当申小甲三人刚刚进入营帐时,喧哗忽地停顿下来,所有人的目光都齐刷刷地聚焦在三人身上,尤其在一头黑白短发的申小甲脸上停留的时间最多。但这样的停顿并没有持续太长时间,短短几息之后,喧哗再次鼎沸,所有将军校尉又都各自端着酒碗痛饮起来。
申小甲顿时愣在原地,在晏齐的轻咳几声后猛然惊醒,快步来到红毯中心,对着正上方的那名大将拱手行礼道,“末将申小甲拜见镇北大将军!”
镇北大将军朱怀仁端着酒碗,嘬了一口,瞥了一眼申小甲,并不回应,而是对晏齐招了招手道,“绿袍儿,快些坐过来,与为父一同畅饮!”
晏齐嘿嘿一笑,一边朝着离朱怀仁最近的桌案走去,一边指了指申小甲和陌春风,高声道,“爹!他们就是孩儿之前跟您说的那两位朋友,黑白短发的叫申小甲,一头银丝的叫陌春风。您可别小看他们,就这营帐内,能干翻他俩的也就您一人,其他人能走上五个回合就不错了!”

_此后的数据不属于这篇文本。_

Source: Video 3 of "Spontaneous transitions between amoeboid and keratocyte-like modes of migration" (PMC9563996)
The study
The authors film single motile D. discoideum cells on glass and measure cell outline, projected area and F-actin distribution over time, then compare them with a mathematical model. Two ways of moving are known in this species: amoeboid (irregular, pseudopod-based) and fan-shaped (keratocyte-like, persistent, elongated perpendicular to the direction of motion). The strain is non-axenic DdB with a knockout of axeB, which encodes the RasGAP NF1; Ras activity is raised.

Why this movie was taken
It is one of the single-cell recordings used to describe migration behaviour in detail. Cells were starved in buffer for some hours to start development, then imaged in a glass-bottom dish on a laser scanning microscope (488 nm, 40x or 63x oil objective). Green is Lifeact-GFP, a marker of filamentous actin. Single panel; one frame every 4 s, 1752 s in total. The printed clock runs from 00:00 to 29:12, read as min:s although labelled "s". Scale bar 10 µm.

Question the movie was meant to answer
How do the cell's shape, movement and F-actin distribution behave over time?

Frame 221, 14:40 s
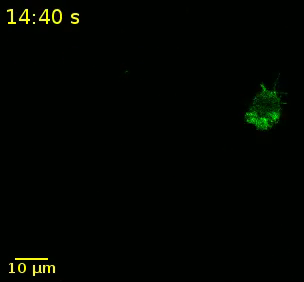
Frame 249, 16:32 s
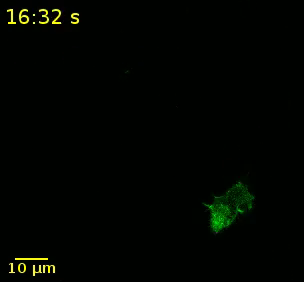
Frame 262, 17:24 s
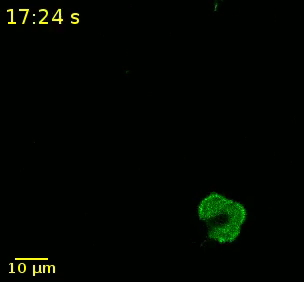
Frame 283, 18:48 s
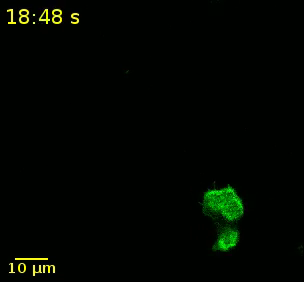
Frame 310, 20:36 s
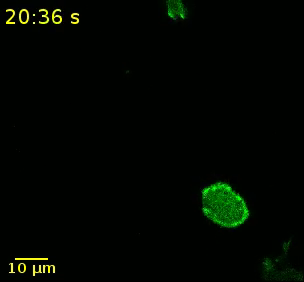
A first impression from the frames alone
The change of migration mode starts in mid-body, not at the leading edge, just after an unusually fast pull-in of the rear. At 16:32 F-actin is densest in the leading half. By 16:40 a dense patch lies at the junction between front lobe and body. The leading lobe then dims and withdraws while the mid-body territory takes over and hollows (horseshoe at 17:24). So the cell does not simply widen its existing pseudopod. A new ventral territory replaces it. The igniting frames directly follow about 13 µm of travel in 20 s and a forked front. Guess: the sudden gathering of membrane and cortex, or merging of two Ras/PI3K patches, pushed the excitable patch past a critical size. NF1 loss could lower that threshold. Ventral waves are known in Dictyostelium. What is new to ask here is whether a mechanical event triggers the mode switch.

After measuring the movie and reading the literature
Crawling amoeba's switch grows from its stalled front
In one amoeba the actin patch that seems to start its switch to a spread, fan-like shape in mid-body most likely descends from the patch of the advancing lobe, which stayed put on the glass while the tip ran ahead; an unusually fast run came just before, but three of four switches scored in two sister recordings had none.

The tests that would settle this cannot be run on these files: z-stacks, a Ras or PIP3 reporter, perturbation, and a survey of the authors' 48 switches. What follows rests on six onsets in three cells.

An NF1-null Dictyostelium cell crawls irregularly for about 16.5 min, then within half a minute becomes a flat cell covered below by an actin wave. The first reader proposed a new mid-body territory, set off by a sudden pull-in of the rear.

The fast run is real: 13.4 µm in 20 s at frames 244-251, median 2.4 µm, without stage drift. It was not just rear retraction. The front ran first, stretching the cell to 18 µm; the rear then jumped 9 µm in 8 s. From 245 to 251 front and rear moved 15 and 17 µm.

The dense patch does lie in the body at frames 251-252, but it is probably not new. In laboratory coordinates it stays within about 1.6 µm from frame 249, when it filled the lobe, to 256, and successive patches overlap by 58-75%, two to three times chance. The tip outran it, dimmed and withdrew; the patch then spread and hollowed. Four measurements weaken this: near-chance overlap at 247-248, a split patch at frame 250 with the strictest threshold, a backward step from 250 to 251, and a rather deep patch at 251. A new focus beside the lobe patch remains possible, about 30%.

In Videos 1 and 2, one of five onsets clearly began inside the body: at Video 1 frames 125-128 a patch without an ancestor grew from 2 to 21 µm2 in 4 s as the lobe dimmed, with no fast run before (2.9 µm, 47th percentile). Three grew from edge patches; one is unclear. Only one of four scored onsets followed a fast run, and seven of seven other fast episodes in the main movie led to no switch. None of those was as fast as 13.4 µm, and an unscored onset has a peak of about 6 µm before it, so a small effect, or one of extreme runs only, is untested.

The paper says that actin patches in this strain grow into waves and attributes switching to noise; its Fig. 4 starts at frame 252, after the origin. Single-site ignition, spread and hollowing are known from latrunculin recovery, and a threshold has been modelled.

My reading is ordinary wave nucleation from a stalled front patch, about 60%. The position and timing are seen; the cause of growth is untested, and a mechanical trigger is not supported.

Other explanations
(1) A separate ventral focus beside the lobe patch. For: two maxima at frame 250, deep position; Video 1 shows such a case (no ancestor at 125, 2 to 21 µm2 from 126 to 127, lobe dimming). Against: overlap and near-fixed position. About 30% for this event; clear in 1 of 6 onsets.
(2) Fast run or rear snap as trigger. For: this onset follows the fastest run; Video 1 frame 397 follows a 9.0 µm run; a plot shows a peak of about 6 µm before the unscored frame-447 onset. Against: 3 of 4 scored onsets in Videos 1-2 had 2.5, 2.9 and 1.8 µm (25th, 47th, 5th percentile); 7 of 7 other fast episodes in the main movie (6.3-8.5 µm) led to no switch, hot area at most 33 µm2 in the next minute. None of those reached 13.4 µm, so an effect of extreme runs is untested. Area lost in 8 s before onset was only the 92nd percentile of this cell. Run and growth overlap in time, so the patch may drive the run. About 15% as a contributor here, under 10% as a rule.
(3) Merging of two front patches. For: fork. Against: second prong fading (5.7 to 1.9 µm2, 246-247) and not in the main lineage. About 7%; can overlap with the others.
(4) Change of focus or contact. The cell dims at 236-240 and brightens again, which may inflate speed; it does not explain a dense patch and dim lobe in the same frame. Under 5% for the patch.

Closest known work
Nearest: PMC9563996 (opened), same event; nucleation and growth from actin patches reported. Next: PMC3199247 (opened, passages): ignition at single sites by amplified fluctuations, spread over the whole underside, then a toroid by central actin loss; cells recovering from latrunculin, not a migrating NF1-null cell.
PMC3669376 (opened, passages): model, waves start when local actin activity passes a threshold.
PMC8666840 (opened, passages): migration modes as waves, with traction forces.
PMC6799977 (opened, passages): mode transitions from coupled waves and mechanics in a model.
Search abstracts only: PMC5154761 (Ras deregulation enlarges patches), PMC8415421 (shear activates signalling), PMC4900667 (membrane tension limits actin in neutrophils).
Left as new: only the detail that one switch's nucleus was a stalled front patch overrun by the body, and that 1 of 6 onsets began inside the body away from the lobe.

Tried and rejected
Stage drift, repeated frames: rejected. Rear retraction as sole source of displacement: rejected. Fast run as a general predictor: not supported, few events. Small cell area before onset: no pattern (percentiles 51, 12, 39, 100, 97). Merging: not in the lineage. Video 1 frame 447: lineage overlap 0.22 against 0.32 by chance, so its origin is unclear; my first version wrongly counted it as edge-grown. Failures: first speck test repeated; a crop of Video 1 missed the cell and was replaced by a check. Thresholds were set by hand; onsets were found at one hot-area threshold (50 µm2). Video 7 was judged only by a bright-area count.

朱怀仁闻言斜眼又看了申小甲一眼,最后却将目光钉在陌春风身上,淡淡道,“风神一族倒是出了个不一般的人物……”指了指右侧的一方桌案,嘴角微微上扬,“御风使请坐,当初本将军与匈奴大战时,风神一族曾帮了不少忙,是我镇北军最为要好的朋友之一,你来到我这儿就跟到家了一般,莫要拘束!”
陌春风淡然一笑,轻轻地点了点头,双手背负身后,踱步来到朱怀仁所指的桌案旁,一展白衫后摆,懒懒坐下,随即便自顾自地斟满一碗酒,默默啜饮着。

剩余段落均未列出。